Assignment
Among the records below, find each line that includes the string "movie" and copy it.

[Recorded data]
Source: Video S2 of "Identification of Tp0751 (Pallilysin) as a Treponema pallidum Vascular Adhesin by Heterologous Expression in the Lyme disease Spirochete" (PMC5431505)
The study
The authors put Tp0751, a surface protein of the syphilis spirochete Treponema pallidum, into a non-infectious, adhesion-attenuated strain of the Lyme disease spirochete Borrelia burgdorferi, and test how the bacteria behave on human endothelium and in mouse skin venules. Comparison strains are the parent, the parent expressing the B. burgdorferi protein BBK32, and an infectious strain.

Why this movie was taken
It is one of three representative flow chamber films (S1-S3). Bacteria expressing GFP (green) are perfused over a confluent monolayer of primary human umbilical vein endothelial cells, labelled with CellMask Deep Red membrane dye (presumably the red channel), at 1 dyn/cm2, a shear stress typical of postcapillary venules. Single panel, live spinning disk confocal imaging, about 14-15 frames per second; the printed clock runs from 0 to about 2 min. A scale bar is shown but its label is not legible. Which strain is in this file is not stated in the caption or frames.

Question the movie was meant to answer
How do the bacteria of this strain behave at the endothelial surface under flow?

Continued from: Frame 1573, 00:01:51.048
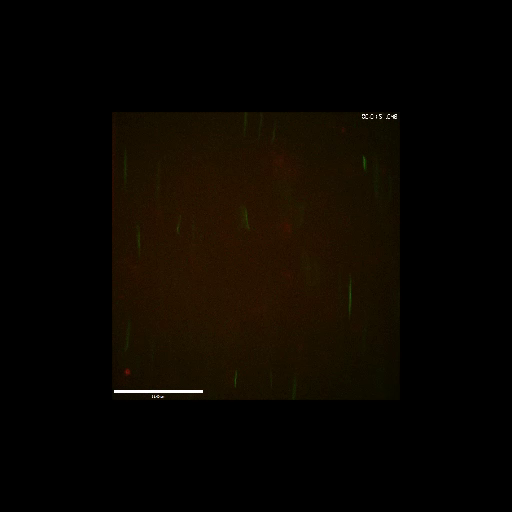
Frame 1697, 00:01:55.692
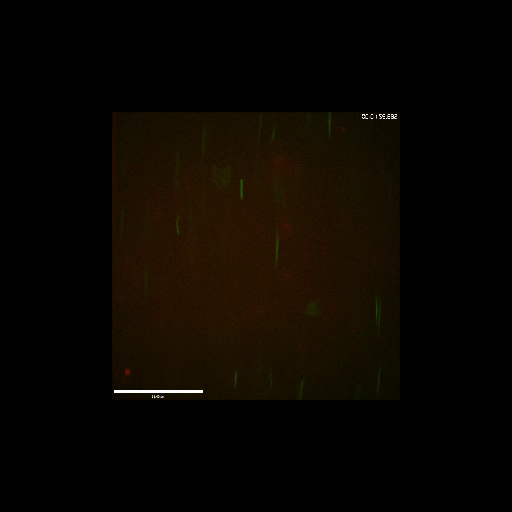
The long-held spirochetes have now resisted drag for almost two minutes, to about 119.6 s as I read the printed clock, while the endothelium still gains no visible lasting attachment. The wavy cell, its faint neighbour, both members of the upstream pair and, very faintly, the inner side cell recur at their sites. The kinked cell switches between opposite tilts and bows within about 1.4 s, without further travel, so partial tethering with rolling or flexing remains the best reading.

The fan-shaped smear was gone by about 52.5 s past the minute, so that bacterium was not lastingly caught. Elsewhere, a short, bright cell was followed about 1.5 s later by a slanted, striped smear at nearly the same place; both were gone by 54 s. A brief tether is possible, but two unrelated passing cells fit equally well.

The new blunt rod and broad smears probably record bacteria in transit, some lying across the flow. Over the film, stable attachment is rare relative to passage, and neither strain nor adhesin can be inferred.

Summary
GFP-expressing *B. burgdorferi* flowing over endothelium face two opposing forces: adhesive contacts hold them while drag pulls them away. CellMask barely resolves the endothelial cells, so no response on their side could be judged. Seven spirochetes held position from the start. Six (the kinked and wavy cells, the wavy cell's neighbour, the upstream pair and the inner side cell) stayed to the end, about 119.6 s; the outermost side cell, at the field edge, was lost from view. The held cells dimmed together at about 10 s, sharpened together from about 97.8 to 104 s, then dimmed again. Bright passing bacteria changed the opposite way, from about three per view to eight or more, back below three, then to about eight. Focus, not delivery or adhesion, therefore explains most of the apparent rise in traffic. Several or re-forming bonds could explain the persistence, though snagging remains possible. The kinked cell flexed throughout and turned its bow over repeatedly, so it was probably tethered over only part of its length. Passing cells crossed as streaks, rods or smears, some probably tumbling, and none joined the lasting attachments.

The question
Partly answered. Most bacteria in this film pass the endothelium without arrest, while a small, pre-existing group resists 1 dyn/cm² for almost two minutes. In views about 0.2 s apart, pauses of about 0.4 s or more away from the held cells are no commoner than chance overlap of passing streaks, so brief tethers, if present, are shorter or rare. The bent cell kept an even pace to the downstream edge, and the 54.6 s candidates were carried away within 0.4 s. In mouse venules, brief tethering and dragging make up nearly all interactions and stationary adhesion about 1% [PMC2542414]; the held cells here resemble the stationary class. Of the two companion films, one shows a single spirochete held for about two minutes and the other shows none clearly held. With one film each, unlabelled and possibly at different focal heights, this cannot identify strain or adhesin. The initial captures were not seen.

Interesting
1. The kinked cell repeatedly turns its bow over while held, at one stage five times within a second (about 84.6 to 85.6 s). It favours one side for most of the film. Flagella may roll or bend its free part, or drag may do so. Confidence is high for the movement, low for its cause. Compare non-motile flagellar mutants, and stop the flow.

2. Held cells may creep. Between the two sharp-focus periods, about 95 s apart, the kinked cell lies about 0.15 body length further downstream, much of it gained between about 27 and 36 s. Most of the other held cells shift roughly 0.1 body length, while one of the upstream pair retreats at its downstream end and CellMask-channel landmarks stay put. Bonds might turn over during very slow creep, but bending also moves visible ends, and the landmarks might not report the cell surface. Confidence is moderate for the shift, low for its cause. Track both cell ends with focus stabilised, at several shear stresses.

3. Attachments last, yet no lasting recruit appears. The held cells may have settled under gentler conditions, be unusually adhesive, or occupy favourable endothelial sites; for much of the film focus also lay above the surface, so a faint recruit could be missed. Confidence is moderate for the contrast, low for these explanations. Film from first perfusion at the surface itself, count captures per passing near-wall bacterium, and map sites against fibronectin and junction markers.

Expected answer
Why this movie was taken
Question the movie was meant to answer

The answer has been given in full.